The default configuration file is located at /etc/sftpcloudfs.conf. To use sftpcloudfs with Nectar object storage, the following lines in the configuration file need to be changed. (This will require root access.)

host-key-file = /etc/ssh/ssh_host_rsa_key
bind-address = 0.0.0.0
auth-url = https://keystone.rc.nectar.org.au:5000/v3/
keystone-auth = yes
keystone-auth-version = 3.0
keystone-region-name = Melbourne
keystone-tenant-separator =  :

Security Group changes

The sftp-cloudfs service defaults to using port 8022:

  • The standard port for the SSH / SCP / SFTP protocols is port 22, but that will usually be bound to your system’s SSH service.
  • Port 8022 is in the range that can be bound by a non-privileged application.

Assuming that you run sftp-cloudfs on a Nectar virtual machine (instance), you will need to update the instance’s Security Group so that port 8022 is accessible from the IP addresses or networks where will be running the SFTP client.

Running the sftp-cloudfs service

The executable for sftp-cloudfs is installed as /usr/local/bin/sftpcloudfs.

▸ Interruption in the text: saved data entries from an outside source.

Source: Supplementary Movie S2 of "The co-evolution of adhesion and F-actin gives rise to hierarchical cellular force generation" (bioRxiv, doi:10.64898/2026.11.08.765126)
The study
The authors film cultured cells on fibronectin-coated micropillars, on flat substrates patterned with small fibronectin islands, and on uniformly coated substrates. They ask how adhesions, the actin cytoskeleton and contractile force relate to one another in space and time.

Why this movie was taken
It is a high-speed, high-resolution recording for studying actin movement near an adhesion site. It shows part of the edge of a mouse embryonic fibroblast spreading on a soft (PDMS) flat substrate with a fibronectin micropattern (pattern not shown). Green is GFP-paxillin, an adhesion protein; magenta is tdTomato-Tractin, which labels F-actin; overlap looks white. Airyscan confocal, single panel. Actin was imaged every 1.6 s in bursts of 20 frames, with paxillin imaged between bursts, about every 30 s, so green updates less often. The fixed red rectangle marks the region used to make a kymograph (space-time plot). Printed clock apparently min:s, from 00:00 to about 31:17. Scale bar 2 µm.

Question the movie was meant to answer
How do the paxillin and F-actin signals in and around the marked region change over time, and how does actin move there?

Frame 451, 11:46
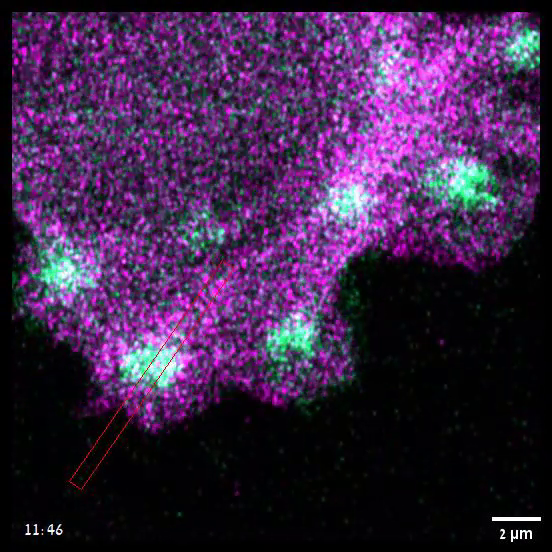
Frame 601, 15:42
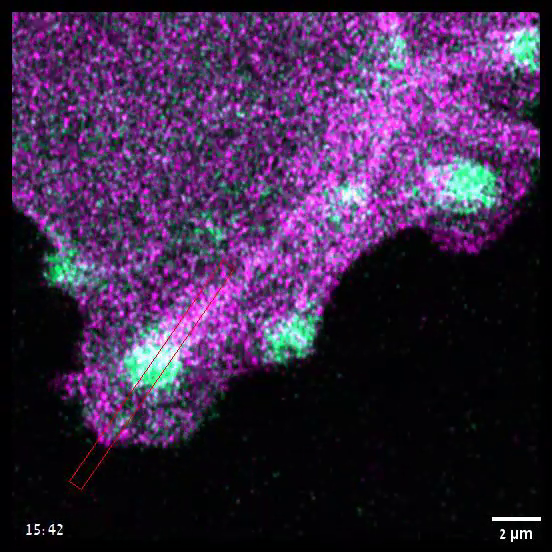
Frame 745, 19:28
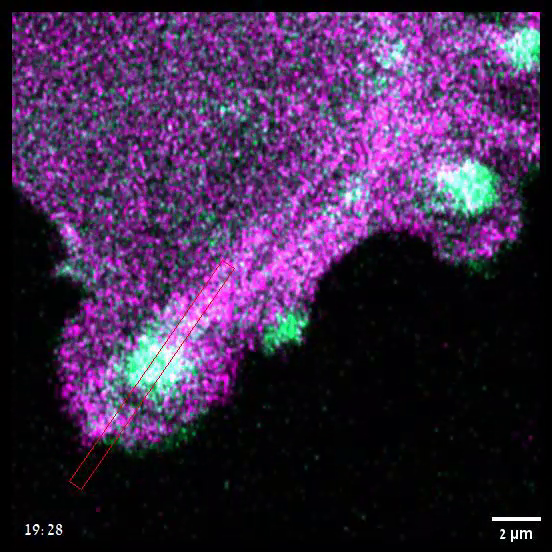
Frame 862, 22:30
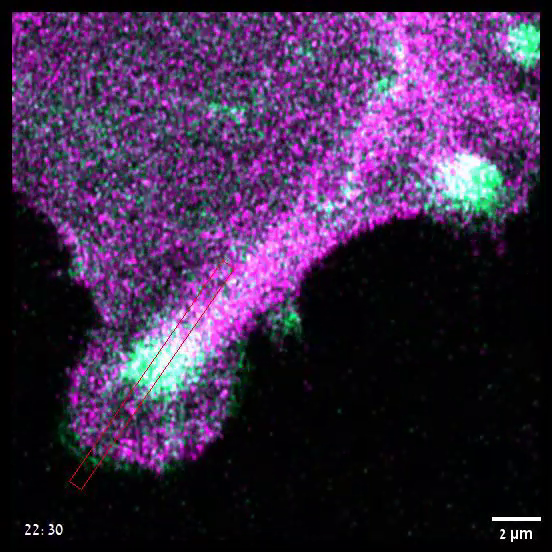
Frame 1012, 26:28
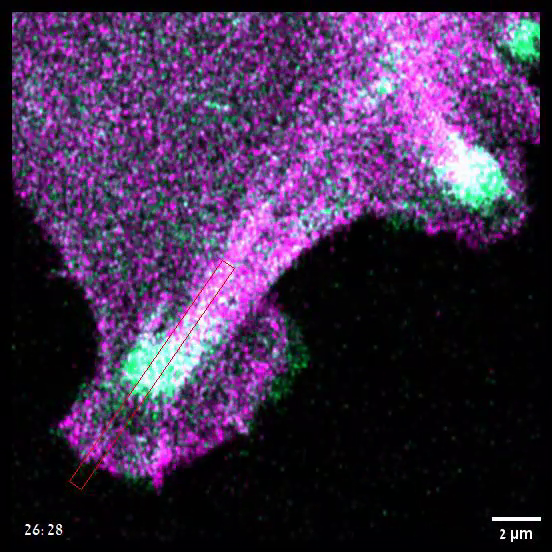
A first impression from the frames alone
The adhesion separates pulsed fast actin ahead from near-static actin behind. In the frames, F-actin-rich patches form repeatedly at the lobe rim (for example frames 548, 616, 685 and 958). The notes track them moving inward at roughly 2-4 µm/min and fading near the outer paxillin margin, with at most a weak drift behind. Slowing of actin at adhesions is known. Less expected is that discrete packets of network vanish at the boundary while the cable behind keeps or gains density without measurable sliding. Inference: the packets are either depolymerised there or captured and realigned into the cable. These alternatives have opposite mass balances.

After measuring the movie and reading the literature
Most actin pulses fade before reaching the adhesion
In this one cell, 21 of 26 followed actin pulses lost half their brightness before reaching the adhesion and none could be followed past its rear, so the adhesion is not shown to be what stops them.

The cause of fading and the fate of the actin cannot be tested in this movie: that needs speckles, photoactivation or perturbation. The result rests on one adhesion in one cell; the other movie is too slow.

The first reader saw actin packets move inward from the lobe rim and vanish at the outer margin of the marked adhesion, with a near-static cable behind. The packets are real. In the red channel, which is free of paxillin, repeated streaks travel at about 70 nm/s, and in 23 of 27 events the edge retracted too little to explain them or advanced.

They do not mostly vanish at the boundary. Of 26 followed packets, 21 fell to half amplitude more than 0.3 µm ahead of the paxillin margin, 4 at it, 1 just beyond, and none passed the rear. The same procedure followed 24 of 26 full-strength synthetic packets past the margin, and 19 of 26 at 60%. The 26 come from neighbouring strips and about a dozen times. A separate regression excludes 30% pass-through at 25-70 nm/s.

Whether fading is set by distance from the edge or by the adhesion is undecided. For distance: similar fade lengths from four starting points, and half-fade close to the margin in the first two of six windows but 0.6-2.0 µm ahead in the other four. Against: the window correlation is not significant, the packet correlation is partly circular, and one flank without much paxillin keeps packets longer.

The cable was flat from frame 600 to 1100, having filled earlier, although clipping may hide small gains. No clear pulse-locked rise appears behind, but slow feeding at 10 nm/s would be nearly invisible. The adhesion shows a weak hint of 10-20 nm/s drift, so near-static is neither shown nor refuted.

Fig. 4A of the source is this event. The paper reports the bursts, the density drop and accumulation behind, and argues from another adhesion and pooled bursts that flow does not slow. Fig. 4A shows no crossing streak. Figs. 3 and S1 contain no flow data.

Fast flow stopping in front of adhesions was published by Alexandrova et al., and slowing within 0.5 µm of mature adhesions is cited by Yamashiro et al.. What remains is a modest caveat on which adhesions packets reach.

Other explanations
1. The adhesion itself gates flow. For: fading close to the margin in 2 of 6 windows; slower fading on one flank in frames 600-870; strong precedent. Against: 21 of 26 packets faded earlier. Probability 0.25 as main cause; added slowing near the margin is not excluded, and adhesions could act over 1-2 µm upstream.
2. Capture and realignment into the cable. For: adhesion and cable fill together before frame 600; the authors propose feeding (Fig. 4D). Against: no clear pulse-locked rise behind (0.04-0.08, about null; one rear zone reaches 0.06 against null 0.05 at 116 s) and a flat cable. Slow feed at 10 nm/s, 30% would be almost invisible. Probability 0.1 as main fate.
3. Fast passage unchanged, as in Fig. 4B-C. Against: 0 of 26 past the rear; 30% pass-through at 25-70 nm/s excluded. Probability 0.02 for this event.
4. Artefact (bleed, clipping, edge motion). Red avoids bleed, the front half of the adhesion is only 1-3% clipped, packets outrun the edge. Probability 0.03.

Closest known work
Nearest: PMC2535565 (Alexandrova 2008; passages read). Same: spreading fibroblasts, paxillin; fast flow (4.5 µm/min) does not penetrate behind focal adhesions, slow flow (0.5 µm/min) behind; whether lamellipodial filaments enter the lamella is left open. Different: phase contrast and rhodamine-actin; no following of discrete packets. Left as new: only where packets lose contrast relative to the margin, for one adhesion.
PMC10733299 (Yamashiro 2023; passages read): actin slows within 0.5 µm of the outer edge of mature adhesions and moves 10-20 nm/s over them. Same slowing, better method.
PMC12642665 (passages read): a model that imposes depolymerisation at a fixed distance from the edge.
PMC2652108 (search abstract only): actin depolymerises toward the lamellipodium rear.

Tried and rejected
Blue-channel kymograph mixed in paxillin; red used instead. First patch correlation was limited by its window. Local lags over adhesion and cable scatter around zero from shared brightness changes; not read as speeds. A check edge and minimum positions were corrupted by the red box; redone off the box. One job gave no output, rerun. Early frames 60-250 had nulls too high. My earlier use of the flanks as a clean control was withdrawn: nulls are high on one side and fading is slower on the other. Correlation of fade point with edge position was downgraded as partly circular.

To see what options are available, you can run:

sftpcloudfs --help

Assuming that the configuration file contains all of the required details, you can start the SFTP server you can typically just run:

sftpcloudfs

Using the sftp-cloudfs proxy

Openstack Credentials

Before you can connect to your object storage containers via sftp-cloudfs, you need to know your Openstack account name and password. Please refer to the previous lesson for details.

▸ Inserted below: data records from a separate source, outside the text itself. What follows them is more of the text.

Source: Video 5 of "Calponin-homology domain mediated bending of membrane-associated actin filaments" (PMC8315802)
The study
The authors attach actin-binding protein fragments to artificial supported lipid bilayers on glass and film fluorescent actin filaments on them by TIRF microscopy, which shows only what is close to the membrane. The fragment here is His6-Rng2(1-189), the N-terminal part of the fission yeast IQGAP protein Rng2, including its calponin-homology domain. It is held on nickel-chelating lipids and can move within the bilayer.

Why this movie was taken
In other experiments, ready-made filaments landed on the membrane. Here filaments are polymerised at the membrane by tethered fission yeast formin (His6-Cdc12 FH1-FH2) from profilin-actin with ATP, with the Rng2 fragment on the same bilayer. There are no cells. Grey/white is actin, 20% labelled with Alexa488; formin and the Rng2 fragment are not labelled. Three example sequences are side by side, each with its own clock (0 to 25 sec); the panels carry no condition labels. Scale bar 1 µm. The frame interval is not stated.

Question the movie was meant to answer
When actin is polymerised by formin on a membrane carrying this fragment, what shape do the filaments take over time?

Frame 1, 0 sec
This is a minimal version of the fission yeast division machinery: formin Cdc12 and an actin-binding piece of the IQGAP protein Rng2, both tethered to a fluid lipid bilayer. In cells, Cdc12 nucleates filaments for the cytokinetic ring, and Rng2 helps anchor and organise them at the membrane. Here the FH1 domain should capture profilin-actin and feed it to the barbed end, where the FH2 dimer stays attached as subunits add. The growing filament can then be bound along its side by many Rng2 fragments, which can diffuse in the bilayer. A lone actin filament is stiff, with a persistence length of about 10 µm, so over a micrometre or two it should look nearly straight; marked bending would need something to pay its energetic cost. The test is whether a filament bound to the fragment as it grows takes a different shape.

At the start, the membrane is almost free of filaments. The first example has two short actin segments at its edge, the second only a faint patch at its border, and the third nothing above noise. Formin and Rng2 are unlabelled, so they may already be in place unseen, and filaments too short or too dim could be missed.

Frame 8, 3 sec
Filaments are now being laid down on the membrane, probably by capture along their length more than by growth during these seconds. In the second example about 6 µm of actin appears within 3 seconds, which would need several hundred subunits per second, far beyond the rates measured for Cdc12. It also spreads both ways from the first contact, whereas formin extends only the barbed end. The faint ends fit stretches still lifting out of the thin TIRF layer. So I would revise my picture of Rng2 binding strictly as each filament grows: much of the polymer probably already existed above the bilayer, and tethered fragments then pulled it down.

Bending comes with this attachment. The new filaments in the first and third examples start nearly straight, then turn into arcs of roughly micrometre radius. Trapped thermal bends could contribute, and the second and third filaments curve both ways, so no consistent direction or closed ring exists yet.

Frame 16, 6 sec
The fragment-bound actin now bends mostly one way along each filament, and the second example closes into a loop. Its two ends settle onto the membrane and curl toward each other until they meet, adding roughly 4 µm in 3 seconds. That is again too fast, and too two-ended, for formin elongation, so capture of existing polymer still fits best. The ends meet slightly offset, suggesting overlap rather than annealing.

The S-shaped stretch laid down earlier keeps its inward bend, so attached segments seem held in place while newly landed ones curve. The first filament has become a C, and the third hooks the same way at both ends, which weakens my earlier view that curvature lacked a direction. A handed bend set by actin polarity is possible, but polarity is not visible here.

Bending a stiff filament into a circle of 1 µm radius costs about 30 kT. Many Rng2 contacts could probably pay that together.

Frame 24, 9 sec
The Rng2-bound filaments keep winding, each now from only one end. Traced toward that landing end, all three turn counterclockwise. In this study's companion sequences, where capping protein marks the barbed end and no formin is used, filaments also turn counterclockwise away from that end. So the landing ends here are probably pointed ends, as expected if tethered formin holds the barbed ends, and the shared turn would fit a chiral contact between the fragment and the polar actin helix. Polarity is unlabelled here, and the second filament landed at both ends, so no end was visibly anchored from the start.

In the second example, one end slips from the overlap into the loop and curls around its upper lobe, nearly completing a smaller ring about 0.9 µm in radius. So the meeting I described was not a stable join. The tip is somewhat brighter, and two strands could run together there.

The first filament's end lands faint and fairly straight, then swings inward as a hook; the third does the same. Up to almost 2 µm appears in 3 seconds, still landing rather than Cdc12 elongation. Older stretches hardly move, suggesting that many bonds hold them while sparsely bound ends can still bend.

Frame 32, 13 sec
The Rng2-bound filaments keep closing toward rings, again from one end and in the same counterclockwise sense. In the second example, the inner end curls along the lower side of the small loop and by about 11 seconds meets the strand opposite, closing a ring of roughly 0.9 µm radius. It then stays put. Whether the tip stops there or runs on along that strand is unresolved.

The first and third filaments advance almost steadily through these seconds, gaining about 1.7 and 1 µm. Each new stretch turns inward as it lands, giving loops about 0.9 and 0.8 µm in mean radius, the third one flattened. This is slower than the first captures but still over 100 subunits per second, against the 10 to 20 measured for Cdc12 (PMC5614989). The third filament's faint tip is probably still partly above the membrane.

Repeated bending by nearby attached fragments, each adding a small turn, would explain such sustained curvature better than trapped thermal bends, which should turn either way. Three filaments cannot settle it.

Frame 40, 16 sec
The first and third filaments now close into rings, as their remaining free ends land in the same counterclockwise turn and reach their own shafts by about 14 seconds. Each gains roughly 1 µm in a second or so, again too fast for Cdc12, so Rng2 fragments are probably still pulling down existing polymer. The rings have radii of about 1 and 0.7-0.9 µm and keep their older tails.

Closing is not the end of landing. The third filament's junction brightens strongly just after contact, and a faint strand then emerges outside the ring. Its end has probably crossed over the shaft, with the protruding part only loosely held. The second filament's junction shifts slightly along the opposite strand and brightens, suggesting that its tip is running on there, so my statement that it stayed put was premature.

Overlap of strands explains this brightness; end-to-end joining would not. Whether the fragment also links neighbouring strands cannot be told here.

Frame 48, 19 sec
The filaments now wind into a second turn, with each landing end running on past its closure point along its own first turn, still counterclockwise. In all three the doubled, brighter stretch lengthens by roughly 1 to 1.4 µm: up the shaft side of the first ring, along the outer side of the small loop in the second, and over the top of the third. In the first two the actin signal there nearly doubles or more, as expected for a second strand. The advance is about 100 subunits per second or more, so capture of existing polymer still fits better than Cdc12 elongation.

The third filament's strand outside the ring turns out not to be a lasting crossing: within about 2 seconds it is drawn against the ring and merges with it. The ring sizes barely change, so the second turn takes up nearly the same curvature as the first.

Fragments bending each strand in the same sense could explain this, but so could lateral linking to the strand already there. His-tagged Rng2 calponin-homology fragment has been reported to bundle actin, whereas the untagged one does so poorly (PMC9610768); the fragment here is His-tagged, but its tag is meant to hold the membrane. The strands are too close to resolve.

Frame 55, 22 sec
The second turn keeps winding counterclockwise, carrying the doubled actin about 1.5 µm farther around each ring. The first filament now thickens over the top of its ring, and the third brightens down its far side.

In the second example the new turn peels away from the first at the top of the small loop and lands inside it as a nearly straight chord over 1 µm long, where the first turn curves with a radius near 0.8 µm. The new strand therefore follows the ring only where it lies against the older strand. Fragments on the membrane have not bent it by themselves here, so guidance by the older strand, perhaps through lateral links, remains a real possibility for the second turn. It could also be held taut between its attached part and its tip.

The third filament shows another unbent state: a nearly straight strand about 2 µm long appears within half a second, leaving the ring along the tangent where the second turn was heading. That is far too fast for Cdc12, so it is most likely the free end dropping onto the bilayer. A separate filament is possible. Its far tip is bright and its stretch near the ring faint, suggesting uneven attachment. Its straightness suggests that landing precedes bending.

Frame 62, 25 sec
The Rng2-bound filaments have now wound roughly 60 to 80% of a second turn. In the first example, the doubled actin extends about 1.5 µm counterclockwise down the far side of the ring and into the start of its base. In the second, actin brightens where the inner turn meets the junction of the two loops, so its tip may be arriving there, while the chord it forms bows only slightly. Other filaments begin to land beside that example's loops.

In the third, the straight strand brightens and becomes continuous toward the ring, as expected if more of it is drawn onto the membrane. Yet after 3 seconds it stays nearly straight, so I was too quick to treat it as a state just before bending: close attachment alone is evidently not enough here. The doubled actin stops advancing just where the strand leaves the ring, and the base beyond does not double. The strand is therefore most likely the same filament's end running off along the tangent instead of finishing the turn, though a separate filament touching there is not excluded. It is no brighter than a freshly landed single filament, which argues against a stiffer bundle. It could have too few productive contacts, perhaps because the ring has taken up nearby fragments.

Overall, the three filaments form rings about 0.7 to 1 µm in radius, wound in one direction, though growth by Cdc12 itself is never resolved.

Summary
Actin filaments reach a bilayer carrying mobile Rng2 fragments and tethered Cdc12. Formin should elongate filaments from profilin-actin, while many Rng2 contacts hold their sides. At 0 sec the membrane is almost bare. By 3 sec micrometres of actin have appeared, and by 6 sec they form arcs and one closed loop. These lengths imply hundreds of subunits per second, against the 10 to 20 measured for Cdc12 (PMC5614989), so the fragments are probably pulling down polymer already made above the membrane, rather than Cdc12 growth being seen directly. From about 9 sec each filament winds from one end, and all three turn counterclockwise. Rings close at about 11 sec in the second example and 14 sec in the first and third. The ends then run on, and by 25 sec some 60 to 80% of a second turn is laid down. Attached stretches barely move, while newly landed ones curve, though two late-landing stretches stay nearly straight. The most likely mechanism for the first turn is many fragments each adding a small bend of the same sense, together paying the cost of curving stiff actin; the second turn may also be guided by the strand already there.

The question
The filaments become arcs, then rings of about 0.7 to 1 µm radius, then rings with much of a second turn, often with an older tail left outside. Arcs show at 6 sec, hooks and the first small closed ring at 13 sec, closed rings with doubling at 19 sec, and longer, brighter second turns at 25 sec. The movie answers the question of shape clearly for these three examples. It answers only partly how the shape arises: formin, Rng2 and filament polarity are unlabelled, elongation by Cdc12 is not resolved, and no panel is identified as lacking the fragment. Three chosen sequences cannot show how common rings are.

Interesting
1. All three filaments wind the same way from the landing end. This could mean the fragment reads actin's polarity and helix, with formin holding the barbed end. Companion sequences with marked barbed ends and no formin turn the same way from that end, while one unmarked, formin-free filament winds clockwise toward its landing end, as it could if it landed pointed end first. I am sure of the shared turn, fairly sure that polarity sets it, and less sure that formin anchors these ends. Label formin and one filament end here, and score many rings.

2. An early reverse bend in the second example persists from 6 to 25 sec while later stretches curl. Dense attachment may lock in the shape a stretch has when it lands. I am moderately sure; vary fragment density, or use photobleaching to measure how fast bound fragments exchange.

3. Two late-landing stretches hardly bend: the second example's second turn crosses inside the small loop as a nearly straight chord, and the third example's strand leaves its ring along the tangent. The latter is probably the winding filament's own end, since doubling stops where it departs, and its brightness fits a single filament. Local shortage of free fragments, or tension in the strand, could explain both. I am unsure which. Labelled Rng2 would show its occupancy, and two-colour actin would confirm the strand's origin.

Connecting to the SFTP proxy

Once you have your credentials, you can use any SFTP client to connect to your SFTP proxy service. You need to provide your Nectar credentials as well as the name of the Nectar project that owns the object storage you are trying to access.

Different SFTP clients have different ways of asking for the connection details, and we cannot cover all of them. However the information that you need to supply is as follows:

  • The username: <project_name>:<account_name> where <project_name> is the Nectar project name, and <account_name> is your Openstack password. For example: dhd-sandpit:davey.crocket@unimelb.edu.au
  • The password: your Openstack password.
  • The SFTP server: the hostname or ip address of the virtual machine running your sftp-cloudfs proxy.
  • The port number: 8022. Note that this is not the default STFP port.

You can then use the SFTP client’s commands (or GUI) to upload and download files, create containers and folders and so on.

Security Considerations

Access between your SFTP client and the SFTP service uses an SSH channel.

Access between the SFTP service and the Nectar Object Storage service uses HTTPS.

Your OpenStack credentials are passed through the proxy, and the authentication and access control decisions are made on the Openstack side.

The security concerns with using sftp-cloudfs are as follows:

  • You need to store your Openstack password securely. (But this is not specific to this application.)

  • If someone is able to compromise the virtual machine where you are running the proxy, they could intercept your Nectar Openstack password. It may therefore be preferable to install and run the proxy on your own desktop or laptop.

  • The proxy allows anyone who has access to port 8022 to try to guess your credentials. So it is advisable to restrict access to the IP / port to trusted hosts and / or only run the proxy when you need to use it.